EXTRACTED DATA section start
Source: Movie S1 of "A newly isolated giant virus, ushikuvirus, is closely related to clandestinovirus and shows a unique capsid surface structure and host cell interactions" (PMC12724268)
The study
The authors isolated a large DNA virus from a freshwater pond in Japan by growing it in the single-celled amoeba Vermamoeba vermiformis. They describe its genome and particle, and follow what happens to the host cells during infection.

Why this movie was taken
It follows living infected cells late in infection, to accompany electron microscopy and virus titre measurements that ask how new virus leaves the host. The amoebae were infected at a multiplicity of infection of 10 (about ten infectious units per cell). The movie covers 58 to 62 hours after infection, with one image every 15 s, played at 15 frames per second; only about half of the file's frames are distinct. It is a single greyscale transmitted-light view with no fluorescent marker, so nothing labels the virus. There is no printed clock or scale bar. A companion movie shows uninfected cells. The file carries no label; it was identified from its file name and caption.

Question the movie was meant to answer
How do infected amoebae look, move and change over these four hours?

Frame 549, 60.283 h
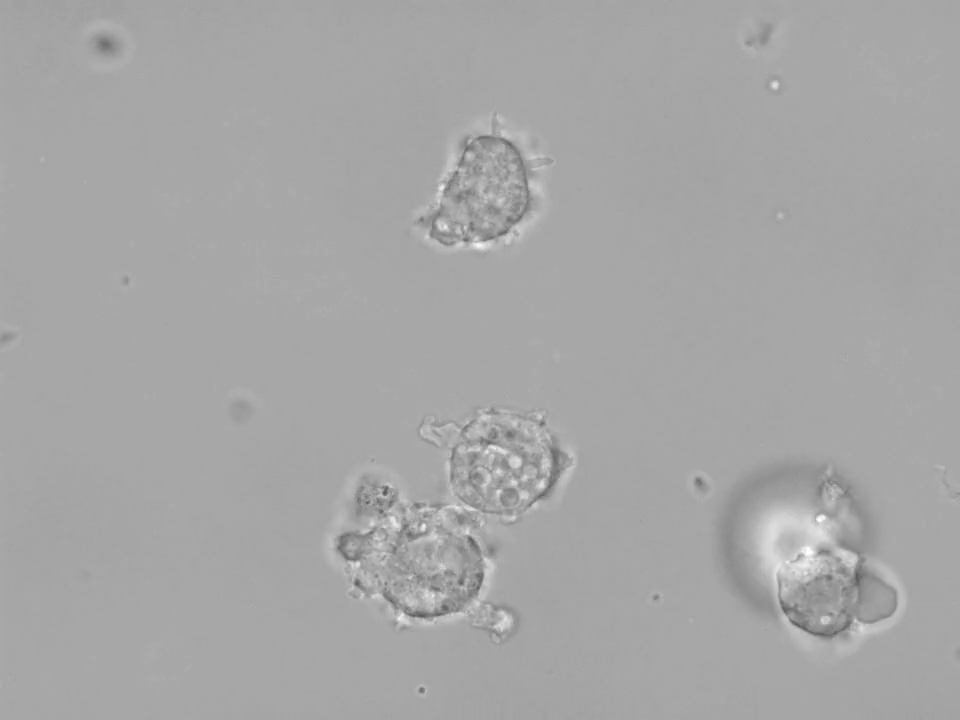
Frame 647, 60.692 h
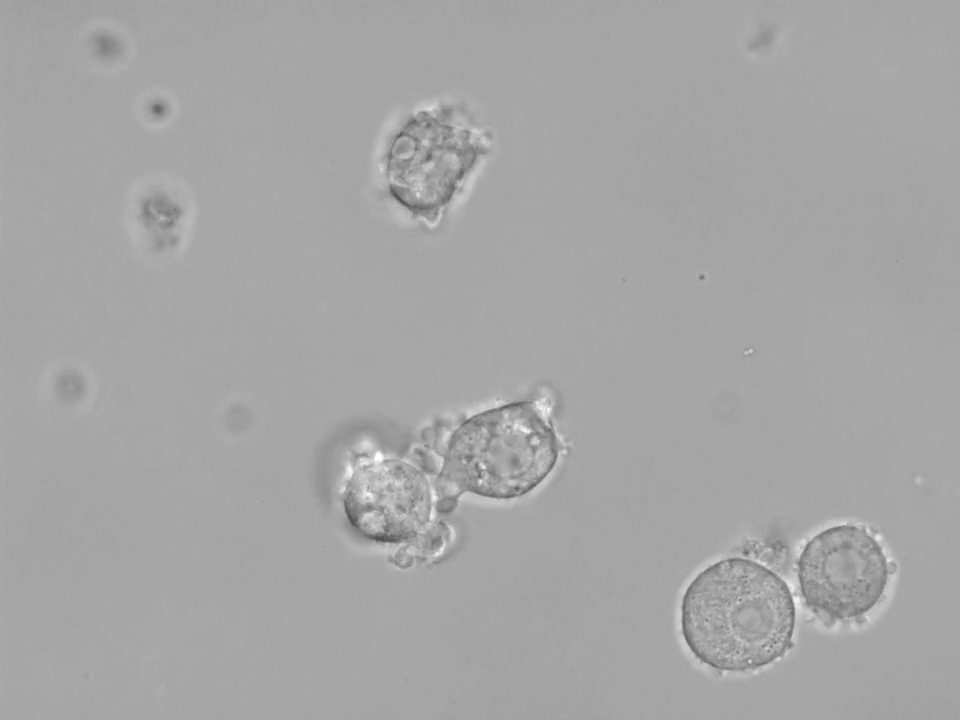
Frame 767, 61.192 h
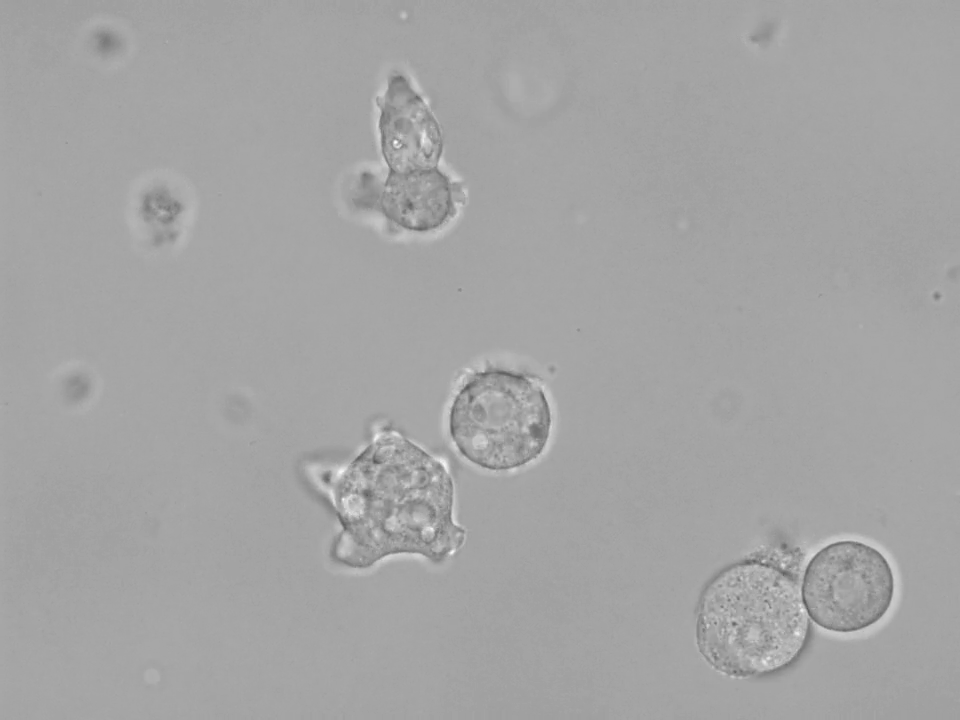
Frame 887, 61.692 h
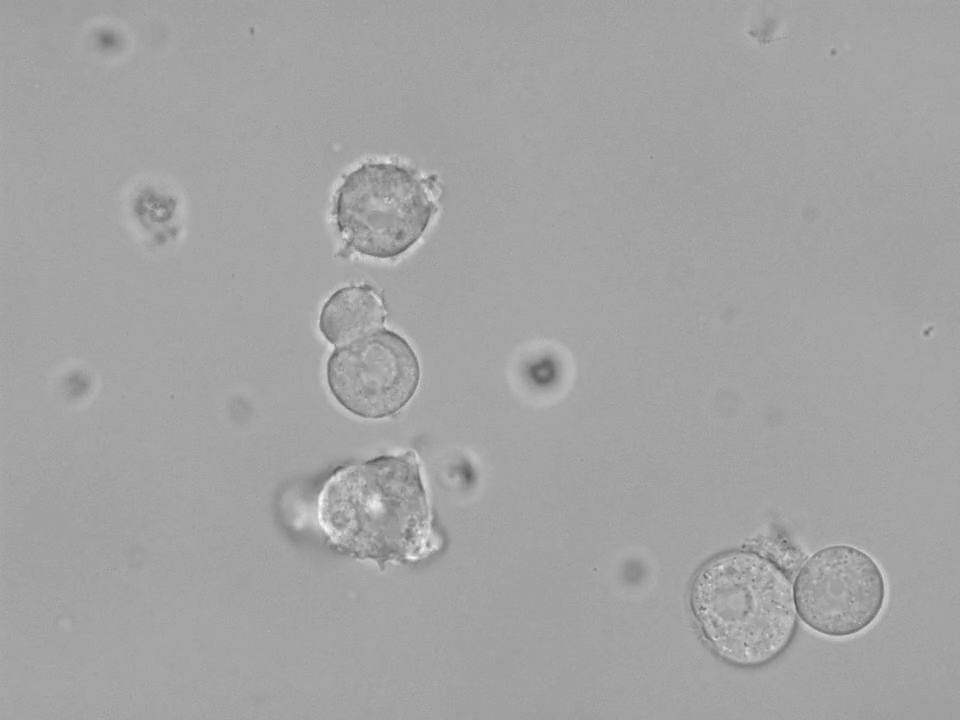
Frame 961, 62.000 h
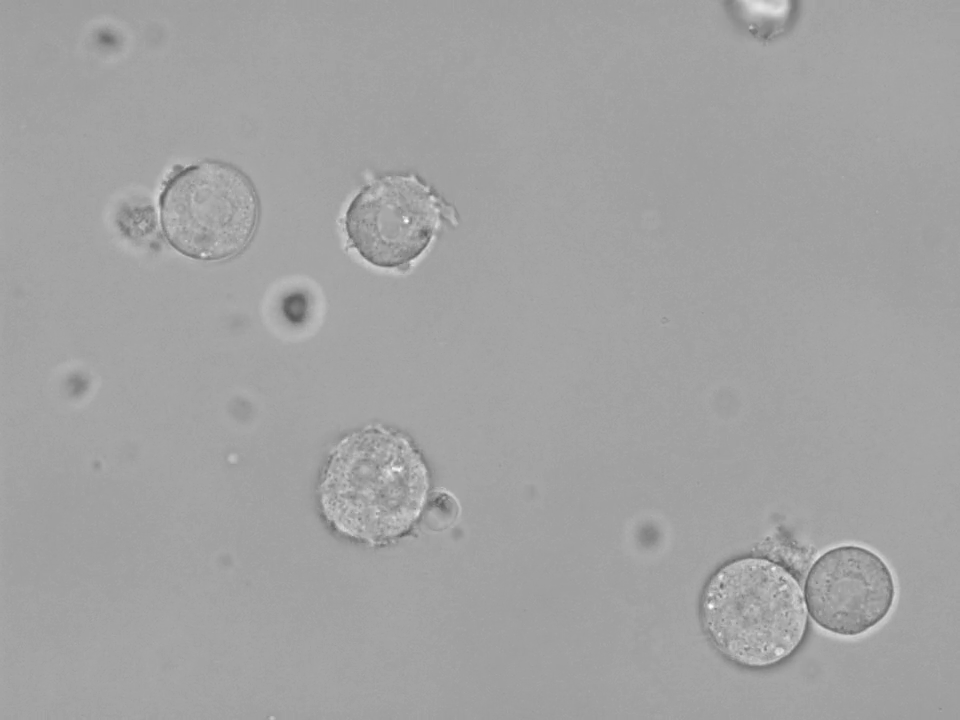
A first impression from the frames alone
A burst of large protrusions may come just before or during a switch to a smooth, quiet, fine-grained sphere. Seen: the smaller right-hand cell makes a large clear bulge near 60.28 h and a granule-filled lobe near 60.51 h, and is a smooth sphere with a plain ringed body from about 60.74 h until the end. The lower middle cell turns fine-grained, makes a giant lobe, and ends as a smooth sphere. The large right-hand cell goes from knobbly and vacuolated to smooth in the first half hour. Inference: quiescence may be a staged switch (vacuole loss, a contractile burst, then cortical lock) reached at a different time in each cell, not a gradual decline. Against it: the upper cell makes several giant blebs and stays active, and only two complete cases are visible.

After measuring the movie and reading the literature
Large blebs do not predict infected amoeba quieting
One of five tracked virus-infected amoebae stopped making large protrusions within minutes and stayed a smooth ball for 88 minutes, but large bulges also came and went at other times and in cells that did not become quiet, so this movie gives no evidence that they announce the change.

The decisive test, aligning many cells to the moment they fall quiet, cannot be run here: only one of five tracked infected cells completes the change. The tests that could be run went against a predictive burst.

Late in ushikuvirus infection the field holds coarse-grained amoebae that throw out knobs and lobes, and fine-grained smooth spheres. In the smaller right-hand cell, the bulges at 60.22 and 60.28 h and the lobe at 60.52 h are real. After 60.53 h its outline stays nearly circular for 88 minutes, to the end. That is a lasting loss of large protrusions within minutes, in one cell. Yet the same cell made bulges of similar size, by eye, at 59.5 and 59.83 h. The last lobe ends a series.

The lower middle cell has another order. Its texture fades from 60.75 h, it is round and fine-grained by about 61.5 h, and only then, at about 61.63 h, does a giant lobe appear. The cell moves about 260 pixels with the lobe mostly in front, which suggests travel, an inference. The movie ends with a cap still present, so quiet is not shown. The large right cell smoothed with no giant lobe in the frames sampled, and later became angular and bulged again.

Two further cells, upper and lower left, each made ten large-score episodes in four hours without lasting arrest; the upper was quiet for 15 minutes and then blebbed again. Texture also fell and recovered in both, so fading granularity is not a reliable stage either. In uninfected cells large scores are commoner, 23% against 3.7% of cell-frames, and the smooth fine-grained combination occurs in 0 of 773 cell-frames, although one large uninfected cell became partly finer and rounder.

The lobes are therefore best read as ordinary amoeboid activity that persists until a cell stops. Contraction, a cortical lock, vacuole loss and virus content are untested. Focus affects texture, and touching cells, debris and a poor track at 61.6-61.8 h limit the measurements.

The paper reports gradual smoothing and rounding without lysis and uses the movie only to support exocytosis (Figs 1, 3, 4, 6, 15; supplement). The nearest opened paper, on clandestinovirus in the same host, already describes lasting rounding without lysis, and minutes-long rounding is described for mimiviruses in Acanthamoeba. What remains new is the abrupt timing in one cell.

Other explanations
1. Burst then cortical lock (first reader), about 10%. For: last lobe at 60.52 h followed by lasting quiet in 1 of 5 cells. Against: bulges from 59.5 h; 20 large-score episodes in two cells without arrest; no giant lobe seen in the large right cell; lower middle endpoint unseen.
2. The lower middle lobe is directed travel by an already smooth cell, about 65% for this one cell; compatible with the best explanation. For: about 260 px displacement with the lobe mostly foremost. Against: adhesion and drift of a loosely attached cell untested.
3. Early encystment as the identity of the sphere, about 15%. For: the paper saw some virus-containing cysts. Against: no obvious wall by 62 h; untested.
4. Contact or light damage, about 10%. For: the arrested cell is pressed to a smooth neighbour. Against: it still blebbed for most of an hour after contact began near 59.7 h; imaged uninfected cells stay active.
5. Focus artefact: cannot produce 88 min without protrusions, but may explain part of every texture change.
Rivals 3 and 4 concern the sphere's cause and can coexist with the best explanation.

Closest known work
Nearest opened: PMC8383183 (passages), clandestinovirus in the same host: rounding from about 8 hpi, no lysis, cells remaining round for 7 days. Same endpoint; no bleb sequence in passages read. Left as new: only the timing of one cell's arrest and the co-existence of large lobes until then.
PMC11285858 (opened, passages): mimiviruses in Acanthamoeba; individual rounding can take a few minutes. Same fast rounding, different host and virus.
PMC8552732 (opened, passages): time-lapse of four giant viruses in Acanthamoeba; the route to rounding varies; bridges and rotation. No bleb match in the word search.
PMC10100661 (not opened, abstract opening): nucleus and vacuole changes in infected Acanthamoeba.
PMC3794519 (not opened, abstract opening): rounding, vacuole loss and actin/RhoA in Entamoeba encystation.
PMC5425256 (not opened, abstract opening): virus-induced contraction and blebbing via RhoC-ROCK in vaccinia infection.

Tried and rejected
The first segmentation gave no output, and its faster version stopped at frame 493; replaced by a check. Forward tracking swapped the touching right-hand cells, so those small-right numbers were discarded for a backward track. 'Texture loss precedes arrest' was considered as a surviving stage and rejected as a predictor: texture fell and recovered in 2 of 5 cells. A statistical bleb-before-arrest test was not run, since n = 1 arrest. Searches 24-26, 34, 35 and 38 returned no bleb-then-arrest report for infected amoebae.
EXTRACTED DATA section end
__PROBLEM TO WORK ON__. Return each line in the records that holds the string "isolated".

__RESULT BELOW__.
Source: Movie S1 of "A newly isolated giant virus, ushikuvirus, is closely related to clandestinovirus and shows a unique capsid surface structure and host cell interactions" (PMC12724268)
The authors isolated a large DNA virus from a freshwater pond in Japan by growing it in the single-celled amoeba Vermamoeba vermiformis. They describe its genome and particle, and follow what happens to the host cells during infection.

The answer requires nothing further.